*** Opening The data ***

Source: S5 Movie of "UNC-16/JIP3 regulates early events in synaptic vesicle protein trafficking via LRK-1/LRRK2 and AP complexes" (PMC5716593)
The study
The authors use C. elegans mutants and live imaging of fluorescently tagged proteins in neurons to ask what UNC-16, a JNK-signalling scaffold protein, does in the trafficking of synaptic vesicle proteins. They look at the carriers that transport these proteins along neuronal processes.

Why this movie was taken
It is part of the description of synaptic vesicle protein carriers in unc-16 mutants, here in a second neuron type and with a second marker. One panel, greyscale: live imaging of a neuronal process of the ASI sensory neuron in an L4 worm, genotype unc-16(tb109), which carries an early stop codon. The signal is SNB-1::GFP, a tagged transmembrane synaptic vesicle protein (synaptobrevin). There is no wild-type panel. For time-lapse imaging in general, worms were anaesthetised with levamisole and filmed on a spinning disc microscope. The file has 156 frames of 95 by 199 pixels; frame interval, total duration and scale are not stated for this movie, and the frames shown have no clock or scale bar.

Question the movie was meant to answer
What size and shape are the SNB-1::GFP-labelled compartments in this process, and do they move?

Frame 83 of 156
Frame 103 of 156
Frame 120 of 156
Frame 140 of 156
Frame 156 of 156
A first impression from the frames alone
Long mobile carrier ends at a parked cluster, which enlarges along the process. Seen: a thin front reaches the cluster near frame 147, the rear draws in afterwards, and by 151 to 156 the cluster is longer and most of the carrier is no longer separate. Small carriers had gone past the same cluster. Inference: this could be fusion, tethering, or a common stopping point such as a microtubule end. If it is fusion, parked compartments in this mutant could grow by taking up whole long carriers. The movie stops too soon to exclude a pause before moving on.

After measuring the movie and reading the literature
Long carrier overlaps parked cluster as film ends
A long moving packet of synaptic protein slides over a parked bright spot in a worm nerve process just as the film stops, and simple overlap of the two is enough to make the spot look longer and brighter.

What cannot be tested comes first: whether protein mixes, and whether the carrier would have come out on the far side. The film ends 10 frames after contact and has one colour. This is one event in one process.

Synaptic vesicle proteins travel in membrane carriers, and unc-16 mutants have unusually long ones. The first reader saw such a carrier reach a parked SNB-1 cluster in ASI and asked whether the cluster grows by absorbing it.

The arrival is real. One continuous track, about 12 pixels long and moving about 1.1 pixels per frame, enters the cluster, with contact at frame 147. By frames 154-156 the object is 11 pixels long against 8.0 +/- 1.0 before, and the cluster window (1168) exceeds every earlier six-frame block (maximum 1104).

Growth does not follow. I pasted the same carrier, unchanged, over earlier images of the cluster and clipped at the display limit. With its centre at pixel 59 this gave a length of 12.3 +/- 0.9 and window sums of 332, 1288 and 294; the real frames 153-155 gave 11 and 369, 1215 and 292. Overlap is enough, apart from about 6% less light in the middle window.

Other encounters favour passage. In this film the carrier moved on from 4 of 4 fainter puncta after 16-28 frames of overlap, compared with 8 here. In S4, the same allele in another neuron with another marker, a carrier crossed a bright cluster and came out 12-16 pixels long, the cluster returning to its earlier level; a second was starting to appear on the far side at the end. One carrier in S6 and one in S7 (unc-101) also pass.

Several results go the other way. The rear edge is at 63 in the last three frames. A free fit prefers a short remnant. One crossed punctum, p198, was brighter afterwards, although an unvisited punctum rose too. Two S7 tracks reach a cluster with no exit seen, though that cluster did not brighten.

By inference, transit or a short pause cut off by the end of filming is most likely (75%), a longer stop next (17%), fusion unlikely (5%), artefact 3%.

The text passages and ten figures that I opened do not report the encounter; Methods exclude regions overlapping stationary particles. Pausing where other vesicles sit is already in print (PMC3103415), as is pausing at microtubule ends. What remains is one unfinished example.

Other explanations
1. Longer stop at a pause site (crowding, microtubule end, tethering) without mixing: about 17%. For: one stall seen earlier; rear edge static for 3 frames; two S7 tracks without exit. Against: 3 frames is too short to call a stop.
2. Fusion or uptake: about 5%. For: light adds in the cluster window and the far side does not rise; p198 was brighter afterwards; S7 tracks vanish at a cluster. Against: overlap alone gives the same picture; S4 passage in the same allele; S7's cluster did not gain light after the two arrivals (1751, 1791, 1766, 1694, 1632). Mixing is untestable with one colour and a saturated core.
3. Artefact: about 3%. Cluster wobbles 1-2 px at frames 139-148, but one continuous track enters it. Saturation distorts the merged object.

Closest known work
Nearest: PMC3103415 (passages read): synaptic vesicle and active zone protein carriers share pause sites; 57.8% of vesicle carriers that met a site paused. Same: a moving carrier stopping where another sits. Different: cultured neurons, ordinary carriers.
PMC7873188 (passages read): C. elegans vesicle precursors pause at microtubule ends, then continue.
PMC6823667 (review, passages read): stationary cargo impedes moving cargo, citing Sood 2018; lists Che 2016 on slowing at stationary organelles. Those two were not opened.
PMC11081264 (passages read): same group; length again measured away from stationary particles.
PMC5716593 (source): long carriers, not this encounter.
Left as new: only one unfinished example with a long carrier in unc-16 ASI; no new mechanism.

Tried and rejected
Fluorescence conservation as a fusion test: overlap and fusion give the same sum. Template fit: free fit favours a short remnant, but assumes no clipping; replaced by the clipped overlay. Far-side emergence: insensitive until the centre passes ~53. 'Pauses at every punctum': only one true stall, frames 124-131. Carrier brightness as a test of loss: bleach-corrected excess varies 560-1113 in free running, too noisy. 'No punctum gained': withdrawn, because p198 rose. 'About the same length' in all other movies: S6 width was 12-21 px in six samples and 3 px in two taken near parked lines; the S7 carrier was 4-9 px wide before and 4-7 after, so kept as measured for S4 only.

*** Closing The data ***
*** Opening The data ***

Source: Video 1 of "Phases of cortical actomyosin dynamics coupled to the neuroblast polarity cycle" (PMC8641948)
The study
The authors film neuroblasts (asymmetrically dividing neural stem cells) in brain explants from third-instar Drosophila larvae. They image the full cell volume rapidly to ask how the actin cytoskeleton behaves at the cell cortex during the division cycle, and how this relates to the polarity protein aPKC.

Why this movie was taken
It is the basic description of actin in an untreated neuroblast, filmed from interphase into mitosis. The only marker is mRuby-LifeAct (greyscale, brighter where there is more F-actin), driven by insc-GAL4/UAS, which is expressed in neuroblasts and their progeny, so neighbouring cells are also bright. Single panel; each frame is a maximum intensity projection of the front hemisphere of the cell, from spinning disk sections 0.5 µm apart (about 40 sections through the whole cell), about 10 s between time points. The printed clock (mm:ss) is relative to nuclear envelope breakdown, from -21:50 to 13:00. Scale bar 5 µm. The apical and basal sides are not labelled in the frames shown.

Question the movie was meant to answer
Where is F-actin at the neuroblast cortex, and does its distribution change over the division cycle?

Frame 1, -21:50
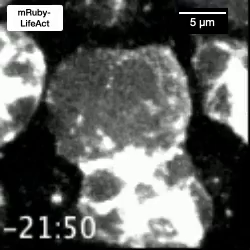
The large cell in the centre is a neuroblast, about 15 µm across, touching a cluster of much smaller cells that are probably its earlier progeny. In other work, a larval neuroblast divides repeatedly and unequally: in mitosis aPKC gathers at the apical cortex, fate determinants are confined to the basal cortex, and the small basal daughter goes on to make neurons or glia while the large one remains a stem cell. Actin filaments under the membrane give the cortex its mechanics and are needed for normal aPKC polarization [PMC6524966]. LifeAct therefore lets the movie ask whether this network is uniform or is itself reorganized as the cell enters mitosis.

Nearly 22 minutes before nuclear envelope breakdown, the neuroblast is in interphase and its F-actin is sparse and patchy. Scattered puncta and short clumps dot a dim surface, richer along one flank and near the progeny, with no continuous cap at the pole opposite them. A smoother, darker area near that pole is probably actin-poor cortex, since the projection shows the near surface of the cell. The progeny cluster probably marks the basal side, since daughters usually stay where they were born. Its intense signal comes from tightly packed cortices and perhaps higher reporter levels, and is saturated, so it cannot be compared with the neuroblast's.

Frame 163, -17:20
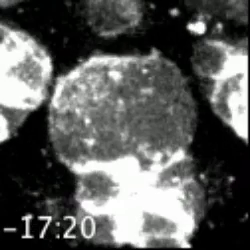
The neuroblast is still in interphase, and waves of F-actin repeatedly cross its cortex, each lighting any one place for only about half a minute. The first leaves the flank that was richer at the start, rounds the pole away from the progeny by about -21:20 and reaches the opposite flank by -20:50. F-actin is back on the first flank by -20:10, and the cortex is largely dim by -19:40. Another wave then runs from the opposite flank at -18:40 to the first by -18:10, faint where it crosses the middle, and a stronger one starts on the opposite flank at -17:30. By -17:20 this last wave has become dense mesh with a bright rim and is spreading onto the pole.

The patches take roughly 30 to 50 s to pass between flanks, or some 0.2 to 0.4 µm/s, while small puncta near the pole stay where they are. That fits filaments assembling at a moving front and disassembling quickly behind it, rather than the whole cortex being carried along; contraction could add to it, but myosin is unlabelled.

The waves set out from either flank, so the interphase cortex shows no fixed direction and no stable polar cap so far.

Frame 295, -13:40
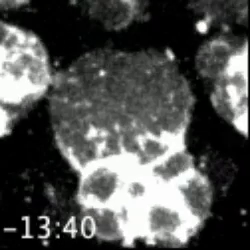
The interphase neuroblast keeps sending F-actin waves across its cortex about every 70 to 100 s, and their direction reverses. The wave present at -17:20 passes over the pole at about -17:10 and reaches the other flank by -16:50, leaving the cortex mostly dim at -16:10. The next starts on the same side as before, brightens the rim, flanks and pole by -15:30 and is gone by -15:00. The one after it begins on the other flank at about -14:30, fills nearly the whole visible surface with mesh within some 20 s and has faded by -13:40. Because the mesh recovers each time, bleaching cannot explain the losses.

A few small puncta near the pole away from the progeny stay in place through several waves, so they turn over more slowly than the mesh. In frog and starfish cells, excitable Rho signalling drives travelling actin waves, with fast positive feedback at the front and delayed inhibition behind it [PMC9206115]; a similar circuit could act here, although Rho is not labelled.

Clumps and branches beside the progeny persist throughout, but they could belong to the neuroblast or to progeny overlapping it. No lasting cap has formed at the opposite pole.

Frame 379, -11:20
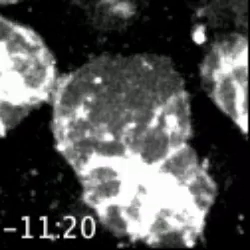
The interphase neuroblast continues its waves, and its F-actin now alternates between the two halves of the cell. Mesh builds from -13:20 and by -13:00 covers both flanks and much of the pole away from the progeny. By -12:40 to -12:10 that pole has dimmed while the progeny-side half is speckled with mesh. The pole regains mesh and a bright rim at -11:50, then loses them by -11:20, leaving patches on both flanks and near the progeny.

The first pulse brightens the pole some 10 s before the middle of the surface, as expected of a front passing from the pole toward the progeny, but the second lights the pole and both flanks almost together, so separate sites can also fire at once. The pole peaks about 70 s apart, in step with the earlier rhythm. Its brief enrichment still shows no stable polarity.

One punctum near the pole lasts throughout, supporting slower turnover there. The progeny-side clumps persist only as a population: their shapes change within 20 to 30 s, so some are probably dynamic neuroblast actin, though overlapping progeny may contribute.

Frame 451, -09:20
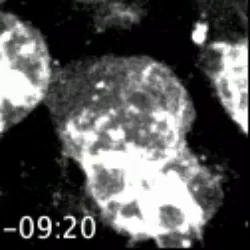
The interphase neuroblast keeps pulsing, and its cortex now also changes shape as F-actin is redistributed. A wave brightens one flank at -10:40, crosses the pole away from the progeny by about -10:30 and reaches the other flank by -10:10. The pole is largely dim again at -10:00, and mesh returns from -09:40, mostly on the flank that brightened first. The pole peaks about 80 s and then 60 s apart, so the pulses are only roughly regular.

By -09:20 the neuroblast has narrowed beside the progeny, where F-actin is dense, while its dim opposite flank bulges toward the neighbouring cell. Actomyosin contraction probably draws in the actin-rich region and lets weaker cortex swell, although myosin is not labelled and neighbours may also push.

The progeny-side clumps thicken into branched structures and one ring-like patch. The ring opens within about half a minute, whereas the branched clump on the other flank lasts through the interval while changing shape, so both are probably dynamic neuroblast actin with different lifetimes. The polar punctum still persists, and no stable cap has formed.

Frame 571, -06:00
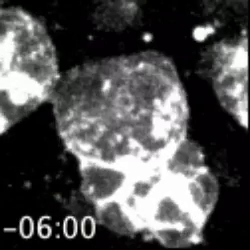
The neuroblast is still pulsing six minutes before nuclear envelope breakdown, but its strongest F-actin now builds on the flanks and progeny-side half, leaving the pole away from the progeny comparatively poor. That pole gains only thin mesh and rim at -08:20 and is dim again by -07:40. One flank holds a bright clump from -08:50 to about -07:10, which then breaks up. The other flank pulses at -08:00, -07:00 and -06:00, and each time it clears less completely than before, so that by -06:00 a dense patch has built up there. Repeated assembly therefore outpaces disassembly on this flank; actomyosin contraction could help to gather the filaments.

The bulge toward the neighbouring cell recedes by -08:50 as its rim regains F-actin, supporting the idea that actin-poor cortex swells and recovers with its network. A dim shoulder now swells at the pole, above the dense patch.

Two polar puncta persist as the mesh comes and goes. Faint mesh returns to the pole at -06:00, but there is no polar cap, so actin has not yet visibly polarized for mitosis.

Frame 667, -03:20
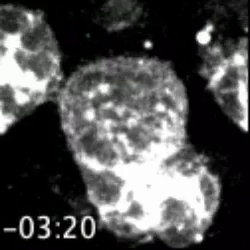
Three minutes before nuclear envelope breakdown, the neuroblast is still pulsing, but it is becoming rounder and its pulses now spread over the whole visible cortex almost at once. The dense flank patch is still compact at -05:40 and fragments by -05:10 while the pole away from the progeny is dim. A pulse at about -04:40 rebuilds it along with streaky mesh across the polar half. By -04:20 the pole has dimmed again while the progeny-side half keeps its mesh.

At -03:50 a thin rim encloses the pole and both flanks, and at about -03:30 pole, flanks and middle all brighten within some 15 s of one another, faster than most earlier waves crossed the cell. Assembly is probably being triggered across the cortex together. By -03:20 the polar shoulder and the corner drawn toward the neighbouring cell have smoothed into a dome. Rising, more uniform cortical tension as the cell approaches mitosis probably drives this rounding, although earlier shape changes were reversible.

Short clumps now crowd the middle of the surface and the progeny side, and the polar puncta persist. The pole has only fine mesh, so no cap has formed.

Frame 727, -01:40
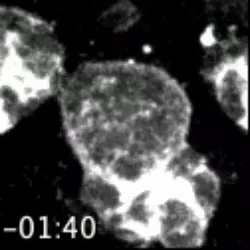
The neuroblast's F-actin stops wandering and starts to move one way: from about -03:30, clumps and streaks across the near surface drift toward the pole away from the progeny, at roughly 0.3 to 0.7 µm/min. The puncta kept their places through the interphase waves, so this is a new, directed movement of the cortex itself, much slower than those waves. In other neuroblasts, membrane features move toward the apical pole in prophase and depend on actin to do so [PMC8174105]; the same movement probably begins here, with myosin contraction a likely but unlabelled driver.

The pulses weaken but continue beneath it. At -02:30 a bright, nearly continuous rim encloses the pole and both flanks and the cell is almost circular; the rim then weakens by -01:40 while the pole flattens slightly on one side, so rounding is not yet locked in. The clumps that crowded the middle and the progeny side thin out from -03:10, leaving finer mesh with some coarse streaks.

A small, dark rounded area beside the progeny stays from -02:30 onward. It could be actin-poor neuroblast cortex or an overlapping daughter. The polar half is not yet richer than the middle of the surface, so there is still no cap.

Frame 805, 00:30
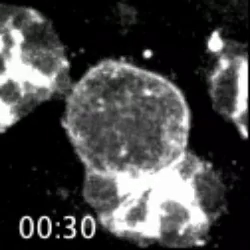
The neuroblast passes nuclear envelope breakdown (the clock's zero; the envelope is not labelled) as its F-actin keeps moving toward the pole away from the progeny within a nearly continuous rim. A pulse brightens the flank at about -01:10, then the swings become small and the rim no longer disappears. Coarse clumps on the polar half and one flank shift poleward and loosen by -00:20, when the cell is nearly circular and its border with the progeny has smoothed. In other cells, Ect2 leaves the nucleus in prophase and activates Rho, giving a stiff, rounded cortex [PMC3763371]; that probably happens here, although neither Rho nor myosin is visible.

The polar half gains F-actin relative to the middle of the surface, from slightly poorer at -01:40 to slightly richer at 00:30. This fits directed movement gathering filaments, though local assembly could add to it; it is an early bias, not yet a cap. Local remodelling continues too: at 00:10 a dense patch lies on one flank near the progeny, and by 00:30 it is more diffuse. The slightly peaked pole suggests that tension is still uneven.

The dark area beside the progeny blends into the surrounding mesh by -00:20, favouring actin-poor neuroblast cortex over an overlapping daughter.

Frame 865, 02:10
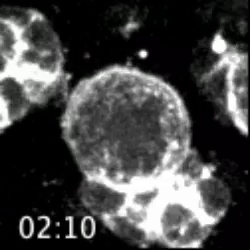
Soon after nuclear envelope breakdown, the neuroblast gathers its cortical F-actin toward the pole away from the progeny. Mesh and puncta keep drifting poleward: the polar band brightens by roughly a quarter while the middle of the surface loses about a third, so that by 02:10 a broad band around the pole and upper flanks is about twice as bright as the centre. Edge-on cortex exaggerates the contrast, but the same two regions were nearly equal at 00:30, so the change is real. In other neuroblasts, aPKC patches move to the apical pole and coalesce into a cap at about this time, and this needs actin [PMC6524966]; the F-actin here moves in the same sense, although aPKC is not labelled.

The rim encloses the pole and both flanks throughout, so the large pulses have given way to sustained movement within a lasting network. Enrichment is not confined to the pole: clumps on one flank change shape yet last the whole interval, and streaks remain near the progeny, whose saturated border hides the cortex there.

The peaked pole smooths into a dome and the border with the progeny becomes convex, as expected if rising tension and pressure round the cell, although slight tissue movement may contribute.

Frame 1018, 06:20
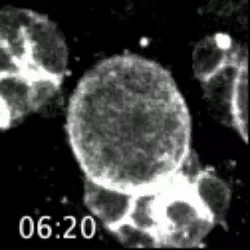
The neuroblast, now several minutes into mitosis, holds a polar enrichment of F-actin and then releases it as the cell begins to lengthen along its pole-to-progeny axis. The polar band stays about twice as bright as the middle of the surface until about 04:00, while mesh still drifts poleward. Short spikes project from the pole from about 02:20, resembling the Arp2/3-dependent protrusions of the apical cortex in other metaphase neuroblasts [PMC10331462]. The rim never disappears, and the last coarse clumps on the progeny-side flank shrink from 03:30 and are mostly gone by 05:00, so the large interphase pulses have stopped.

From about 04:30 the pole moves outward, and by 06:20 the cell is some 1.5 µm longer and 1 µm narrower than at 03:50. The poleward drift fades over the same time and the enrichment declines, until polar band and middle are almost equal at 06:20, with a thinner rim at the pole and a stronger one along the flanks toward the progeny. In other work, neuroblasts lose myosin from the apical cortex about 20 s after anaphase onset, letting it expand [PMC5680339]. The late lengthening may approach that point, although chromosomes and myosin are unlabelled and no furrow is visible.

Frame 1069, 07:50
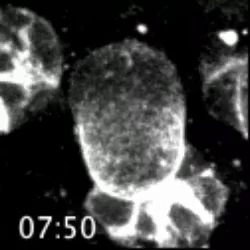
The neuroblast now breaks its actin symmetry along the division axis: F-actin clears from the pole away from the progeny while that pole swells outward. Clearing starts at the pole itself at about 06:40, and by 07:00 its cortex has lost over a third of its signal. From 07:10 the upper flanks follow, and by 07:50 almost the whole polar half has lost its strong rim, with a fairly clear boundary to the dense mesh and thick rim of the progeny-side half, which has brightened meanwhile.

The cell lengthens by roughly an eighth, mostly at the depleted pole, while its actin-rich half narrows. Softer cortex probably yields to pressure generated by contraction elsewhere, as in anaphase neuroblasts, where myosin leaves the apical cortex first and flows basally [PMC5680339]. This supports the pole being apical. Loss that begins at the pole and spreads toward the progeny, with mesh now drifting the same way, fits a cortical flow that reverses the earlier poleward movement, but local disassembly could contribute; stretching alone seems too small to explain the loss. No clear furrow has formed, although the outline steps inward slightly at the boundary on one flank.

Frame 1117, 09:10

*** Closing The data ***

• _Your goal_: Bring together each line above where the string "trafficking" turns up.

• _Task output_:
Source: S5 Movie of "UNC-16/JIP3 regulates early events in synaptic vesicle protein trafficking via LRK-1/LRRK2 and AP complexes" (PMC5716593)
The authors use C. elegans mutants and live imaging of fluorescently tagged proteins in neurons to ask what UNC-16, a JNK-signalling scaffold protein, does in the trafficking of synaptic vesicle proteins. They look at the carriers that transport these proteins along neuronal processes.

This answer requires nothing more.